Christmas blessings to you all.
Cheers
Glenys

kirstenp, Dec 22, 9:11pm
Never made them before I had to make them gluten free. My daughter makes them and uses the Alison Host gluten free recipe. Hers are usually about 2cm high and people say they are the best brownies they've had. Let me know of you would like the recipe as it doesn't use a baking mix, but different gluten free flours.
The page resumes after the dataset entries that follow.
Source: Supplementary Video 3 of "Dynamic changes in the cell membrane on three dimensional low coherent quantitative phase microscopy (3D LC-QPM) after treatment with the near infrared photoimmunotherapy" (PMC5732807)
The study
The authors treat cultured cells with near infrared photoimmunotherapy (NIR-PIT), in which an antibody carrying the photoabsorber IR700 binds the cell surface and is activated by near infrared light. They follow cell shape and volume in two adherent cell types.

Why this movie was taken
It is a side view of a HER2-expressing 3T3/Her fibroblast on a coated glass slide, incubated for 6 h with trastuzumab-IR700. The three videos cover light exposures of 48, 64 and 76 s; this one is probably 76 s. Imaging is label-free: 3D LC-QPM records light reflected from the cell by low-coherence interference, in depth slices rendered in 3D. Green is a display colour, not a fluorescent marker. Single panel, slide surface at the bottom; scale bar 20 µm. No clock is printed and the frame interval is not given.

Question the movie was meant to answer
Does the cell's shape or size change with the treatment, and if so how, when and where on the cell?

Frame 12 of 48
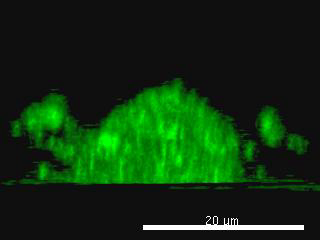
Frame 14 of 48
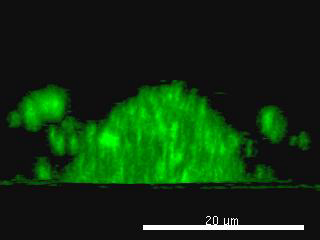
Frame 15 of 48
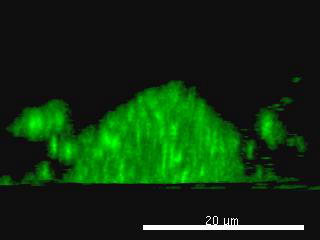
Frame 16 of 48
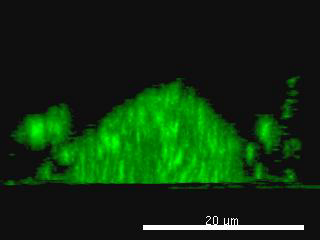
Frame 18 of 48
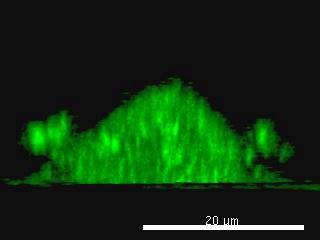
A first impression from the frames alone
Several parts of the cell change within about one to three frame steps, while the dome keeps its height. Between frames 14 and 15, the larger bleb switches from rising to sinking by about 1.5 µm and the opposite knob starts to sink, then falls further by frame 16. Over frames 14-17, the compact bright body in one shoulder becomes a pair. Blebs on opposite sides of the cell reversing together suggests a shared trigger, such as a sudden membrane breach, opening of the bleb necks or loss of a cell-wide osmotic drive, more than two independent local retractions. A depth-registration jump would be expected to shift the dome too, and its apex stays near 13 µm. If this is a breach, it comes after the lobes formed. The match in timing is seen; the common cause is inference from one cell.

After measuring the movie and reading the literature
Bulges on both sides rise, then sink together
In one of three light-treated cells, outgrowths on both sides stopped rising and began to sink within the same roughly 26-second step, as the main body also shrank by about one percent; the other two cells did not do this and the cause is untested.

What cannot be settled comes first. The proposed cause, a membrane breach, needs a permeability signal, and these label-free movies have none. The common trigger needs repeats at this light dose, and there is one cell. The shared abrupt reversal is seen in 1 of 3 cells and was absent in the 2 others opened.

A fibroblast killed by a light-activated antibody swells and raises lobes on both sides. In this cell the left lobe rises until frame 14, then drops 1.7-2.1 µm in one step; the right knob drops 0.25-0.75 µm in that step and 0.50-0.87 µm in the next. Registration, an independent method, changes sign at the same step on both sides, while the dome and slide move at most 0.3 px. Figure 1C times imply 25.8 s per frame. The claimed split of a bright shoulder body is not a new event: it was already double at frames 10-12.

I added the missing test of the main body. Its core area, lobes excluded, grows through frame 14 and falls about 1% at frame 15 in 6 of 6 settings. A third region thus changes at the same step. The drop is small and later regained, which speaks against a lasting collapse.

Chance remains a real rival: two sides turning at random within 5-10 steps share a step with probability 0.1-0.2. In the probable 64 s cell the left lobe peaks at frames 15-16 and the right at 12, so sides can turn separately. In the probable 48 s cell lobes rise and stay high, though near the top of the imaged volume. The two sides here also relax at different rates.

A cell-wide drop in swelling pressure is the best explanation, about 55%, by inference. Against a breach, lobes stay bright and persist, and the authors say this cell had burst before the lobes rose and call them flying fragments. If a breach happened at frames 14-15 it would be a later one. Sinking back against the cell suggests, but does not show, that the lobes stayed tethered.

I opened Figures 1-3 and the supplement. The paper shows the lobes high at 129 s and low at 593.4 s without describing the switch. The nearest earlier work, PMC5354669, reports swelling, then leak and rupture under the same treatment. What is left as new is the shared timing, in one cell. Dye entry and lobe height followed together in many cells would decide the cause.

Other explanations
(1) Separate local turnovers that happen to coincide, about 30%. For: if each side turns at random among 5-10 steps, the chance of the same step is 0.1-0.2 and of within one step 0.28-0.52; both lobes were already slowing; in the 64 s cell the sides turn 3-4 frames apart; relaxation rates differ. Against: the left reversal is abrupt and the dome core drops at the same step.
(2) Outside disturbance such as flow or a passing object, about 10%. For: trails of a moving object at upper right in frames 15-17. Against: similar objects at frames 2, 40 and 47-48 cause no lobe step; sideways shifts at 14->15 are at most 0.5 px.
(3) Depth jump, display change or dropped frames, under 5%. Dome and slide shift at most 0.3 px, total signal 2.33 to 2.30 million. A gap could sharpen the step but not reverse direction; the raw time stamps cannot be checked.
(4) Active actomyosin bleb retraction, low but not excluded. Ordinary retraction takes 1-2 min (PMC4632591), a similar time scale; here it is incomplete, in a lethally treated cell.

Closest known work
Nearest: PMC5354669 (opened, passages): same treatment, HER2-expressing 3T3 cells and microscope; water influx and swelling, blebs while calcein is retained, then rupture with GFP loss. Left as new: only the shared, abrupt reversal of lobes on opposite sides, in 1 of 3 cells; the passages read do not report lobe heights.
PMC5732807 (source, opened): same cell; start and end positions shown, step not described.
PMC10987646 (opened, passages): ferroptotic macrophages lose membrane balloons after NINJ1-dependent rupture; other cells and death, hours not seconds.
PMC4632591 (opened, passages): single bleb retraction in living cells over 1-2 min.
PMC10657445, PMC8293990: search abstracts only, not opened.

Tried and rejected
Depth jump and display change: rejected. Passing particles as trigger: no step at other passages. Shoulder body as a marker: rejected, already double at frames 10-12. My first statement that dome growth stopped at frame 13 is withdrawn: that region included the flanks; the core grows to frame 14 and drops at 15. First automatic tracking in other movies caught slide and cell edge, discarded for kymographs and fixed windows that recover the visible arcs (frames 19 and 21 excluded for streak artefacts). Listing small satellites failed because objects merged.

weddingflowers, Dec 22, 9:29pm
Yes I would love the recipe thanks - these will taste ok, but half the mix went up and over the baking tin and now sits on the bottom of the oven!Great oven cleaning at Christmas! The remaining mix has sunk down in the tin,so still will be ok.But I want to be able to perfect the receipe.Cheers and thanks, Glenys

whistlingwings, Dec 26, 2:57am
Just an idea - to stop the mixture spilling over the tin onto the oven bottom trayperhaps you could just eat half the mixture before you put it into the tin - problem solved.

geldof, Dec 26, 3:07am
I made this one of Annabel Langbeins and just used 1 cup of Macro GF flour.
Worked really well.

Annabel Langbein's ULTIMATE CHOCOLATE BROWNIE

Makes about 30 pieces.

2 cups chopped dates
1 tsp baking soda
¾ cup boiling water
200g finely diced butter, at room temperature
4 eggs
2 tsp vanilla extract
2 cups caster sugar
1 cup dark cocoa, sifted
1 cup flour
½ tsp baking powder
250g chocolate chipsordark chocolate, cut into small chunks

Preheat oven to 160°C and line a 30cm x 24cm slice tin with baking paper.
Put dates in a large bowl, add baking soda and boiling water and stir to combine.Add finely diced butter and stir until melted.Leave to stand for 20 minutes.
Mash softened dates with a fork to break them up to a creamy consistency.Stir in the eggs and vanilla until well combined.Stir in the sugar, then add the cocoa, flour and baking powder and stir until smooth.Stir in the chocolate chips or chunks.
Smooth into prepared tin and bake until it is set in the middle and begins to come away from the sides of the tin (about 50 minutes).
Cool before cutting into squares.
Stored in a sealed container it will keep for a couple of weeks.:

geldof, Dec 26, 3:08am
While googling the recipe I saw this post that has been made somewhere on TM recipes

Made the brownies yesterday, but being a coeliac I decided to experiment and changed the flour to the equivalent amount of ground almonds, and increased the baking powder (GF) by 1/2 tsp. Not sure what the original recipe is like but this was delicious. I have made rhubarb couli to serve and yoghurt

Chef_shona_mardle, Nov 27, 2012, 1:26 pm

weddingflowers, Dec 26, 8:46pm
Thanks, I will try that recipe next time I do them.I'm also coeliac - hence the reason for doing them with gluten free flour.Don't you just hate being coeliac!!cheers, Glenys

weddingflowers, Dec 26, 8:48pm
Thanks for that offer - do you really want me to be as big as a house next time you see me !I dont need any help with that sister dear!or is that what you do!love you heaps.

roshu, Dec 26, 9:06pm
Do you belong to Coeliac NZ.! They have lots of people ready to help out with cooking hints and tips.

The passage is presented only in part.